WORK ITEM: A faithful transcript of all the lines below, with no pictures, is the goal here.

──────── SOURCE RECORDS ────────

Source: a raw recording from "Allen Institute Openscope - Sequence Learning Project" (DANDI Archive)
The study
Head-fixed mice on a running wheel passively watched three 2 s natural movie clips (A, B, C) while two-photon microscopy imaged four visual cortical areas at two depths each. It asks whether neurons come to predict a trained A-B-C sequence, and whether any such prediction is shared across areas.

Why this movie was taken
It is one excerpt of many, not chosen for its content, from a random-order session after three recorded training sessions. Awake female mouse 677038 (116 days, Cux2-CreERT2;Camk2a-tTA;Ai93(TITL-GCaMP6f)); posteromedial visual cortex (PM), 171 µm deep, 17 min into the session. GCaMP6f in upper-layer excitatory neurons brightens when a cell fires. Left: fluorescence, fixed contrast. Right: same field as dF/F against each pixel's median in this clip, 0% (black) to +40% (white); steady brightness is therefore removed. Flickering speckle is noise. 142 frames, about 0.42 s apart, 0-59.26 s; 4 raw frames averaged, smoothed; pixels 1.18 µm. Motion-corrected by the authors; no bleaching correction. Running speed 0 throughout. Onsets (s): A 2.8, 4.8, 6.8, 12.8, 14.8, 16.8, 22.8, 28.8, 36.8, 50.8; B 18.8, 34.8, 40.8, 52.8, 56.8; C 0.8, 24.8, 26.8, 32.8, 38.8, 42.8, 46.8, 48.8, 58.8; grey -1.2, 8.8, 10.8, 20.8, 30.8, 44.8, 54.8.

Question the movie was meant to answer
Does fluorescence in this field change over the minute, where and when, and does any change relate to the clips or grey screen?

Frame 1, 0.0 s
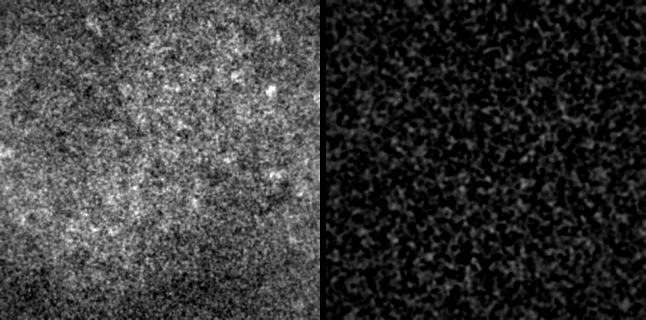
The tissue is layer 2/3 of area PM, a higher visual area, where Cux2-lineage excitatory neurons carry GCaMP6f. When such a cell fires, calcium enters through voltage-gated channels, binds the sensor and brightens it within roughly a hundred milliseconds; the signal then decays over several hundred milliseconds or more, so each 0.42 s frame reports recent spiking rather than single spikes. Between the cell bodies lies neuropil, a mesh of labelled dendrites and axons whose pooled signal follows the activity of many cells. In other studies, upper-layer neurons fire sparsely, and responses to a natural movie are selective and vary between repeats, also with arousal. This mouse knows the clips from training, but here their order is random, so the minute can test for responses to clips or grey, while a learned prediction would be hard to isolate.

At this moment the screen is grey, 0.8 s before clip C, and the mouse is still. The population looks quiet: dF/F shows only fine, low speckle, with no soma-sized patch standing above it. The few brighter spots in raw fluorescence, absent from dF/F, therefore reflect steady brightness, probably from higher resting calcium or more indicator, rather than new firing. Diffuse baseline fluorescence dominates, so weak or single-spike activity could go undetected.

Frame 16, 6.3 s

────────

ANSWER SPACE:
Source: a raw recording from "Allen Institute Openscope - Sequence Learning Project" (DANDI Archive)
The study
Head-fixed mice on a running wheel passively watched three 2 s natural movie clips (A, B, C) while two-photon microscopy imaged four visual cortical areas at two depths each. It asks whether neurons come to predict a trained A-B-C sequence, and whether any such prediction is shared across areas.

Why this movie was taken
It is one excerpt of many, not chosen for its content, from a random-order session after three recorded training sessions. Awake female mouse 677038 (116 days, Cux2-CreERT2;Camk2a-tTA;Ai93(TITL-GCaMP6f)); posteromedial visual cortex (PM), 171 µm deep, 17 min into the session. GCaMP6f in upper-layer excitatory neurons brightens when a cell fires. Left: fluorescence, fixed contrast. Right: same field as dF/F against each pixel's median in this clip, 0% (black) to +40% (white); steady brightness is therefore removed. Flickering speckle is noise. 142 frames, about 0.42 s apart, 0-59.26 s; 4 raw frames averaged, smoothed; pixels 1.18 µm. Motion-corrected by the authors; no bleaching correction. Running speed 0 throughout. Onsets (s): A 2.8, 4.8, 6.8, 12.8, 14.8, 16.8, 22.8, 28.8, 36.8, 50.8; B 18.8, 34.8, 40.8, 52.8, 56.8; C 0.8, 24.8, 26.8, 32.8, 38.8, 42.8, 46.8, 48.8, 58.8; grey -1.2, 8.8, 10.8, 20.8, 30.8, 44.8, 54.8.

Question the movie was meant to answer
Does fluorescence in this field change over the minute, where and when, and does any change relate to the clips or grey screen?

Frame 1, 0.0 s
The tissue is layer 2/3 of area PM, a higher visual area, where Cux2-lineage excitatory neurons carry GCaMP6f. When such a cell fires, calcium enters through voltage-gated channels, binds the sensor and brightens it within roughly a hundred milliseconds; the signal then decays over several hundred milliseconds or more, so each 0.42 s frame reports recent spiking rather than single spikes. Between the cell bodies lies neuropil, a mesh of labelled dendrites and axons whose pooled signal follows the activity of many cells. In other studies, upper-layer neurons fire sparsely, and responses to a natural movie are selective and vary between repeats, also with arousal. This mouse knows the clips from training, but here their order is random, so the minute can test for responses to clips or grey, while a learned prediction would be hard to isolate.

At this moment the screen is grey, 0.8 s before clip C, and the mouse is still. The population looks quiet: dF/F shows only fine, low speckle, with no soma-sized patch standing above it. The few brighter spots in raw fluorescence, absent from dF/F, therefore reflect steady brightness, probably from higher resting calcium or more indicator, rather than new firing. Diffuse baseline fluorescence dominates, so weak or single-spike activity could go undetected.

Frame 16, 6.3 s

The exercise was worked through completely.